The market hasn't made logical sense in some time. Depending on the location the OP is in, it may be as good of time as any to buy. If rates go down, you have the option to refinance, and if he's in a good area, home prices will remain static or keep rising.
At some point you have to be right. I believe there will be a correction, but when is the biggest question. He could be waiting for years. Or days.

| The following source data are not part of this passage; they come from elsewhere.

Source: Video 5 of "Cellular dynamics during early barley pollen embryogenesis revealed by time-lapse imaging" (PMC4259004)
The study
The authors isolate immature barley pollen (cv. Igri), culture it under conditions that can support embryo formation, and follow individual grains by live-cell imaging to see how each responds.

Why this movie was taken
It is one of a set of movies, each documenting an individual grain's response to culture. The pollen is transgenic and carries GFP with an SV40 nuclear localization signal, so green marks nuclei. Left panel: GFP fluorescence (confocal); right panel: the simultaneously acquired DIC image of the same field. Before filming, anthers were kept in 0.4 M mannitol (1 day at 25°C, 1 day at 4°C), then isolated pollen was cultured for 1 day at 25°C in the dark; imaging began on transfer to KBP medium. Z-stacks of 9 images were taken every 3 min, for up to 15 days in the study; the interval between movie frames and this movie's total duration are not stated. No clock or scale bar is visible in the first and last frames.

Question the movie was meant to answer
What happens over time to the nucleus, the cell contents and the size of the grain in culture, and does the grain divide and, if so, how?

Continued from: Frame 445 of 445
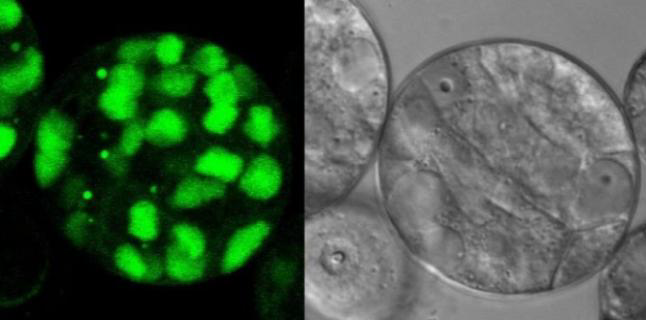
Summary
The barley grain draws on its haploid cell's capacity to divide, and NLS-GFP import reports each nuclear envelope opening and re-forming. Real times are unknown, so I give frames. The grain begins vacuolated with diffuse GFP, then regains one compact nucleus by about frame 17. It swells by roughly a third in diameter by 138, probably through water uptake. The first mitosis runs over 137–139. One daughter dims and stays single against the wall; the other divides at 168 and again at 191–193, giving four nuclei. A partition appears at 215, cytoplasm replaces most of the vacuole, and visible nuclei rise to ten by 241, about 12 by 267 and 27 by 395. Overlap makes these counts minimal, and the seven-nucleus fluorescence at 243 and 250 is a misplaced earlier image. Divisions drift out of step, with envelopes open for only about one to five frames before long nuclear regrowth. Diameter rises only about another tenth after 138, so late cleavage outpaces expansion. The exine stays closed to the end.

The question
Clearly for overall fate, partly for how the divisions work. The grain divides repeatedly, its vacuole gives way to cytoplasm, and it becomes a multinucleate, almost certainly multicellular structure (1, 138, 267, 395, 445). Diameter rises by about half overall, mostly before the first division. That division gives similar-sized nuclei at 138–139, but they differ within a few frames: the vegetative-like lineage proliferates while the generative-like nucleus apparently never divides. Individual mitoses show best at 137–139, 168–169, 191–194, 236–239, 245–248, 274–276, 303–305, 371–373 and 388–391. The movie does not resolve when each wall forms, the full lineage or the state of the nucleus in frame 1. It also ends before exine rupture or embryo patterning.

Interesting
1. The wall-side nucleus stays single yet is brighter by the 240s and sits in its own lens-shaped cell by 380. It may be a living, arrested generative cell that regains reporter expression. I am fairly confident of the arrest, less so of its identity. A generative-cell marker and EdU labelling would test both.

2. Diffuse GFP in frame 1 becomes one nucleus, later containing two nucleolus-like bodies (45, 101). Import recovers over about ten frames there, against one to five in the mitoses seen later, so slow recovery after starvation is the likelier reading. A failed mitosis or nuclear fusion, which could double the genome, is not excluded. Confidence is low. A histone reporter, an envelope marker and DNA-content measurement would decide.

3. Synchrony is lost step by step. Two sisters open one frame apart at 191–192, the next pair about two frames apart at 213–215 while their cousins wait until 245, three nuclei open together at 236 and two at 274, and later ones mostly open alone even beside intact neighbours (303, 382, 398). The loss begins about when partitions appear, so walls may isolate cytoplasmic cell-cycle signals. I am confident of the pattern, not the cause. Imaging membrane and cyclin reporters together, then blocking cytokinesis, would test whether synchrony persists without walls.

Posted on 5/9/24 at 11:06 am to Bard
quote:
Wait. Foreclosures, delinquencies and bankruptcies have been on the rise since their post-COVID lows. They are still all relatively low but their rise as we look to be heading into a recessionary (or stagflation) period means they are likely to increase (and increase fast if the consumer debt bubble pops). That means more supply, meaning prices drop. Once inflation is tamed the Fed will begin dropping rates, that's when it will be time to buy.
Your article is from 2019...
Posted on 5/9/24 at 12:13 pm to Bard
quote:
Foreclosures, delinquencies and bankruptcies have been on the rise since their post-COVID lows
The article you linked states that 46% of mortgages are equity rich, meaning the value of the home is at least twice what is owed on the home. 2.7% are seriously underwater. I don’t see the correlation between those numbers and your suggestion that OP should wait.
96% of commercial and 97% of residential loans are in good standing. That is strong.
Bankruptcy filings were up 14% in the first quarter, so there is some anecdotal evidence that more are coming, but these are based on YOY filings, which have been low since Covid.
Foreclosures in Q1 were actually down YOY (they were up compared to Q4 2023, but down YOY). Also, WA foreclosures rank very low nationally.
I am not sure this data supports the suggestion to wait.